= WHAT YOU SHOULD DO =
Retype only the lines running from the beginning of the entries below to the line with "Frame 78 of 145", both included. Do not include pictures.

= Items from a dataset =
________

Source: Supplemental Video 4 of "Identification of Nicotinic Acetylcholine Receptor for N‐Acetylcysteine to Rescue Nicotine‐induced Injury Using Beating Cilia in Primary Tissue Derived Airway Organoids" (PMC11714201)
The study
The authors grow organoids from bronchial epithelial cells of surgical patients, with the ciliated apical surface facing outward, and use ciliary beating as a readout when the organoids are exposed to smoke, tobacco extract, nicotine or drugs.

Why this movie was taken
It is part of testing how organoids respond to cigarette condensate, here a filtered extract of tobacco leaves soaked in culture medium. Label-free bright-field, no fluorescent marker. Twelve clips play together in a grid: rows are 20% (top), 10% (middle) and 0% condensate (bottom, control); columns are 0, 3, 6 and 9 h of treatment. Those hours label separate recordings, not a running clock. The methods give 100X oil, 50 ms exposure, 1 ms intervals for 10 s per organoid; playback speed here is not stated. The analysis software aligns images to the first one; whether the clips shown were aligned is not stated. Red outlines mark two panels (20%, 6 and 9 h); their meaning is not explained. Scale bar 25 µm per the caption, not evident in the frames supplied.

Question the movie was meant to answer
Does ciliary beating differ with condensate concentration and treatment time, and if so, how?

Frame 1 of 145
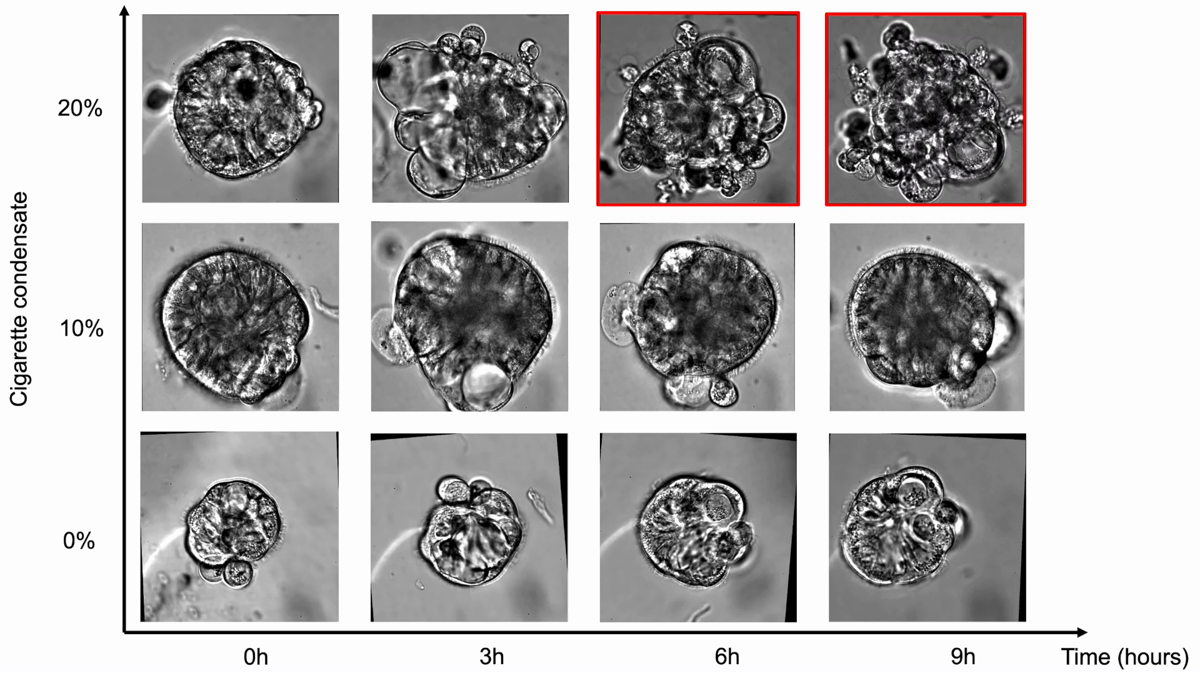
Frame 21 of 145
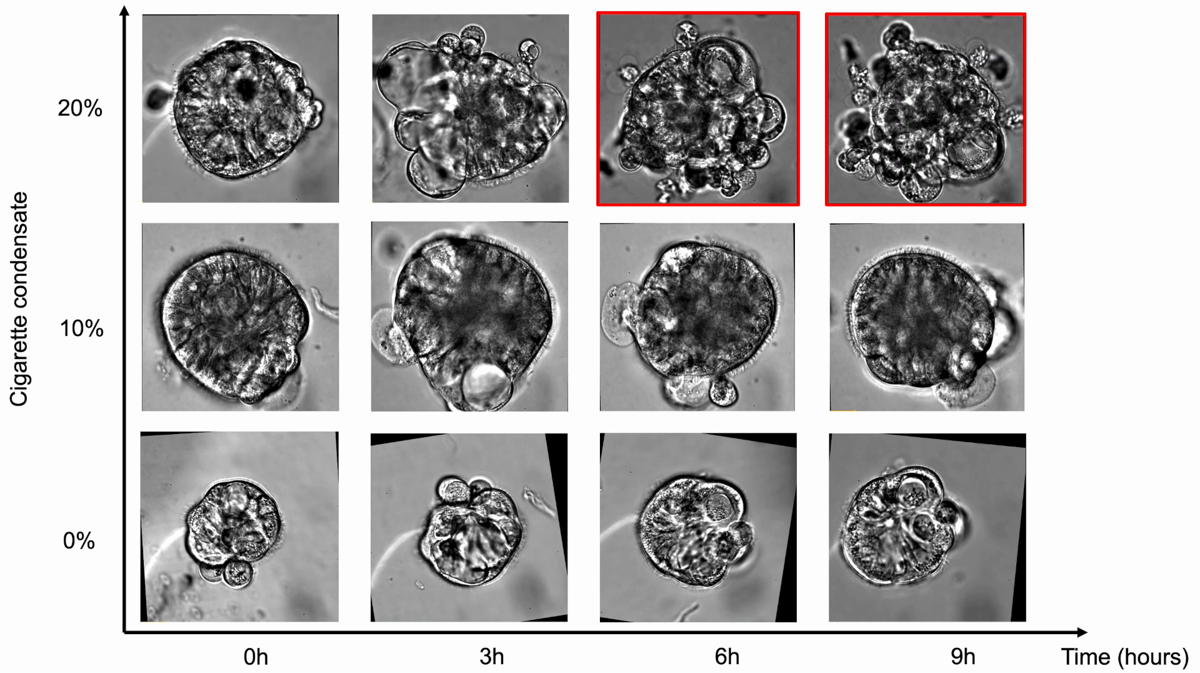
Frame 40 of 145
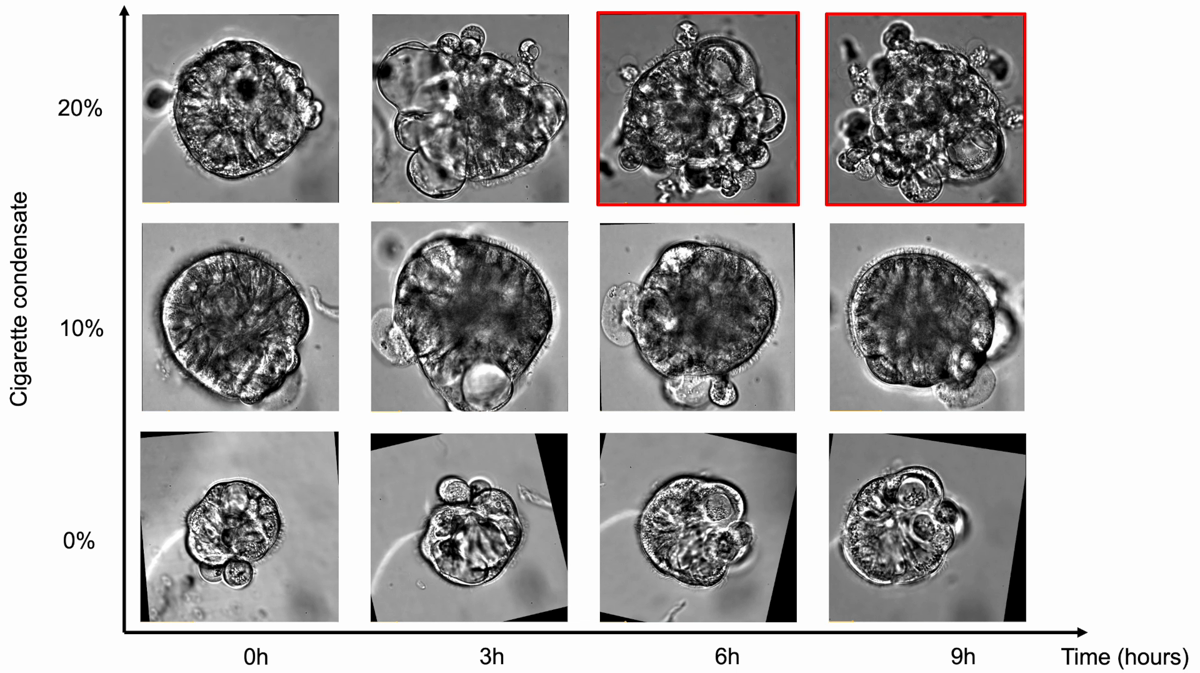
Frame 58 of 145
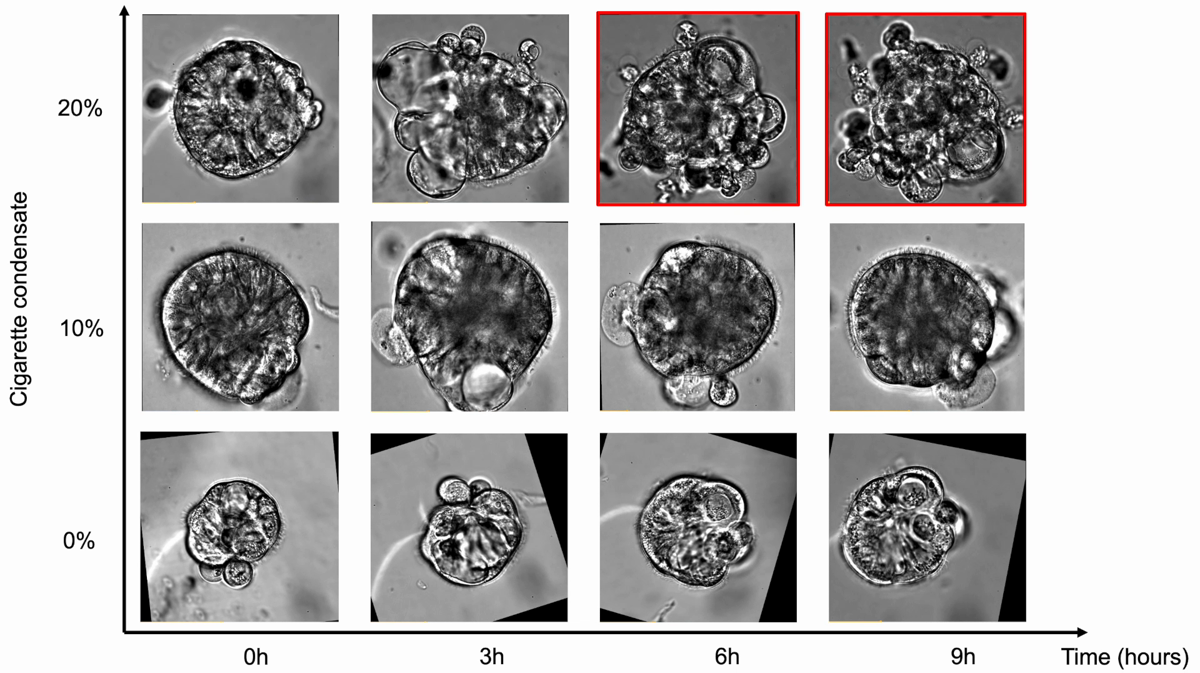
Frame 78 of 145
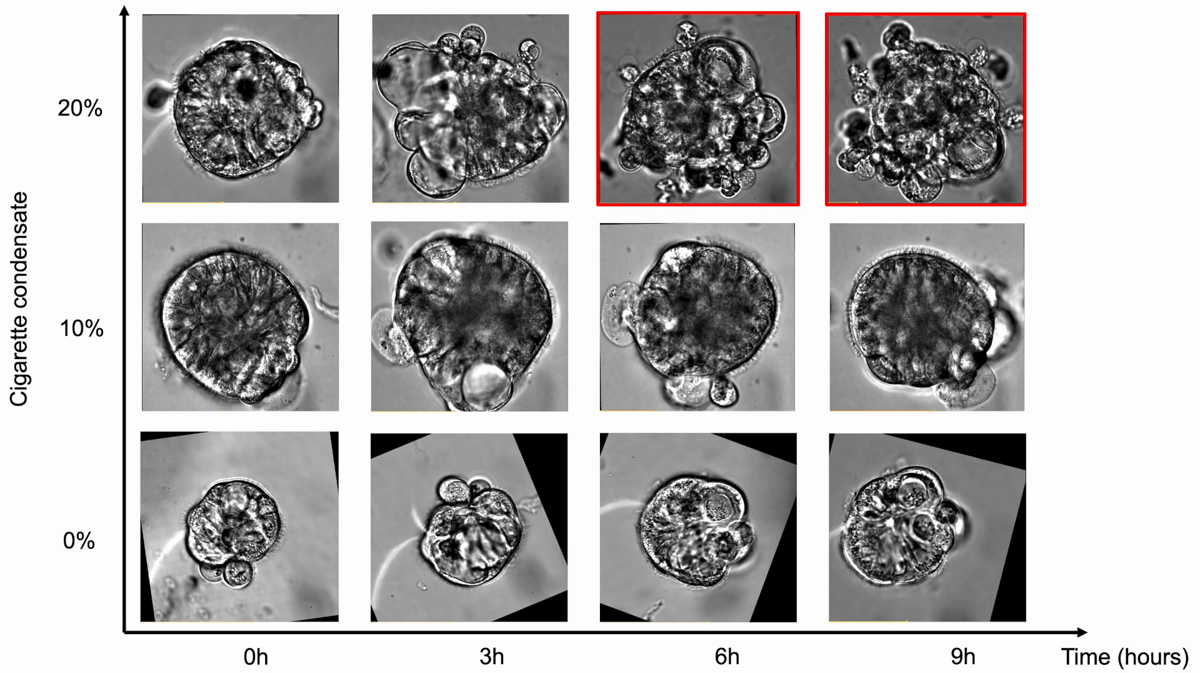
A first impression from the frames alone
Arrested cilia stay attached and hold one pose, so the pose itself could reveal the cause. Seen (notes): cilia stand at both time points and hold the same positions in every sampled frame, while faint shifts of loose debris show that the recordings are live. Established knowledge: axonemes that run out of ATP tend to lock in rigor, whereas other kinds of arrest can leave a shared, uniform posture. Inference: mixed bent and straight poses would favour energy failure, and a common tilt would favour a signalling arrest. The notes report stillness but not pose, and the supplied images are too coarse to classify it. Arrest without deciliation suggests a step that may be reversible before the epithelium is lost.

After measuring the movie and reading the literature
Poisoned airway cilia stop but stay attached
In the two recordings made after six and nine hours in strong tobacco-leaf extract, short stretches of what look like cilia remain attached and almost motionless, but the way they lean has not been shown to reveal why they stopped.

The tests that would settle cause were never made in anything I could open: no ATP, calcium, washout or EM of arrested organoids. Two I could have used, measured lean under adiphenine and full-rate recordings, are missing here. So the proposal that pose reveals cause is untested and, on present evidence, unsupported.

What is seen is narrower. Organoids after six or nine hours in 20% tobacco-leaf extract are badly blebbed, yet short arcs still carry a fringe of roughly ciliary height. I traced four arcs in two recordings. None of the four beats: their change over time equals 0.06-0.12 px of movement, against 0.58 px in both beating arcs at 10%, 9 h. Debris drifts and progress bars advance, so the clips run. Stillness is not perfect everywhere: the left arc at 6 h and the right arc at 9 h sit at 2.0 and 2.4 times the interior noise floor, so faint motion below about 0.08 µm remains possible. Sampling is poor, with about 59 distinct frames and many near-identical steps in the 9 h panel. Aliasing is unlikely to hide ordinary beating, because a 50 ms exposure would blur tufts that stay resolved.

"Stay attached" is patchy and, without a stain, inferred.

Pose is partly readable. One 6 h arc is upright (-3 deg), the other unstable; the two 9 h arcs lean about +38 and -30 deg. There is no single shared tilt. Nor are patches uniform: thirds of one arc differ by 17-50 deg. Local beat axis, 3D projection or bleb distortion could each do this (inference).

Adiphenine, treated by the authors as a receptor blocker, also leaves almost still fringes, upright on one edge at 10 mM and slanted on another at 5 mM. That weakens a rule of mixed pose for energy failure and shared tilt for signalling. It does not refute it: two organoids, two doses, judged by eye. The condensate-without-NAC organoid in Video 8 also ends almost still with fringe left, making two of three other movies opened.

The arrest is the paper's own conclusion (Fig S6), as is its precedence over cell death (Fig S7); I could read only those legends. Figures 2, 3, 5 and 8 show matching losses under smoke, nicotine and adiphenine. The nearest other paper I opened shows ciliostasis, reversible at 2% salt, in pig lung slices. Only the lean description is left as new, without demonstrated meaning.

Verdict: an expected observation in two recordings, with an untested diagnostic inference. Useful next: full-rate imaging, ciliary staining, washout and ATP reactivation.

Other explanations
Rivals overlap and are not exclusive.
1. ATP depletion with rigor, as a contributor: about 0.2. For: lean differs between arcs and within arcs, cells badly injured. Against: no ATP measured; adiphenine also seems to give mixed leans (by eye).
2. Signalling arrest (calcium or nAChR) with a shared posture: about 0.15. For: the authors' receptor model; partial coherence within arcs. Against: opposite-signed leans in the two 9 h arcs and an upright arc at 6 h, though each cell's beat axis is unknown.
3. General cell death or toxicity, as a contributor: about 0.5. For: extensive blebbing. Against: text and Fig S9 legend report no significant organoid death over the period.
4. Frozen clip, alignment or compression artefact: about 0.03. Against: debris moves, bars advance. For: many near-identical steps in the 9 h panel.
5. Aliased beating: under 0.03. Every patch would have to lock to the frame rate and escape the 50 ms blur.
6. Residual small-amplitude beating (the first reader's own refuter): about 0.15. For: two of four arcs at 2.0-2.4 times floor. Against: 9 h fringe SD equals background.
7. Microvilli, mucus or broken axonemes: about 0.1. Height argues against microvilli; only stain or EM settles it.
8. Lean set by flow or illumination: about 0.15. Absolute shaft angles in the 9 h arcs (about 112 and 0 deg) argue against one image-wide direction.

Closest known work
Nearest opened: PMC6052543 (passages). Hypertonic NaCl stops cilia completely in pig lung slices, with full recovery after 2% NaCl. Same: ciliostasis with recoverable cilia. Differs: salt, pig, washout done, no pose. 
PMC11714201 (source, opened): same organoids and arrest; no pose or retention statement found.
PMC5187524 (opened, passages): review; smoke and other agents alter beat frequency, smoke caused cilia loss in bovine lungs in vitro. No pose, no organoids.
PMC11312401 (abstract only): isolated mouse tracheal cilia reactivated by ATP plus 8Br-cAMP, i.e. the reactivation test proposed. 
PMC10927548 and PMC10267688 (openings only): background on ATP supply and on dynein without ATP.
Left as new: only the description of tuft lean in 4 arcs, without a demonstrated meaning. Searches for pose of arrested airway cilia gave no direct match; weak evidence, since only titles and abstracts are searched.

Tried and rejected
- Whole-panel SD as the stillness test: dominated by rotating black wedges and debris; replaced by unrolled fringe bands.
- A bright Y-shaped SD feature inside the 20%, 6 h organoid: mainly one intensity step near frame 30, with a similar mark in the 20%, 0 h panel. Cause not established; not pursued.
- Lean of the beating 10%, 9 h fringe as reference: blurred by beating, not a pose.
- Not done: numerical lean and band-level stillness in Videos 8 and 11; fringe bands in the rotating 0% row; a background floor at 6 h.
- Supplementary figures as pictures: failed.

________

= RESPONSE BOX =
Source: Supplemental Video 4 of "Identification of Nicotinic Acetylcholine Receptor for N‐Acetylcysteine to Rescue Nicotine‐induced Injury Using Beating Cilia in Primary Tissue Derived Airway Organoids" (PMC11714201)
The study
The authors grow organoids from bronchial epithelial cells of surgical patients, with the ciliated apical surface facing outward, and use ciliary beating as a readout when the organoids are exposed to smoke, tobacco extract, nicotine or drugs.

Why this movie was taken
It is part of testing how organoids respond to cigarette condensate, here a filtered extract of tobacco leaves soaked in culture medium. Label-free bright-field, no fluorescent marker. Twelve clips play together in a grid: rows are 20% (top), 10% (middle) and 0% condensate (bottom, control); columns are 0, 3, 6 and 9 h of treatment. Those hours label separate recordings, not a running clock. The methods give 100X oil, 50 ms exposure, 1 ms intervals for 10 s per organoid; playback speed here is not stated. The analysis software aligns images to the first one; whether the clips shown were aligned is not stated. Red outlines mark two panels (20%, 6 and 9 h); their meaning is not explained. Scale bar 25 µm per the caption, not evident in the frames supplied.

Question the movie was meant to answer
Does ciliary beating differ with condensate concentration and treatment time, and if so, how?

Frame 1 of 145
Frame 21 of 145
Frame 40 of 145
Frame 58 of 145
Frame 78 of 145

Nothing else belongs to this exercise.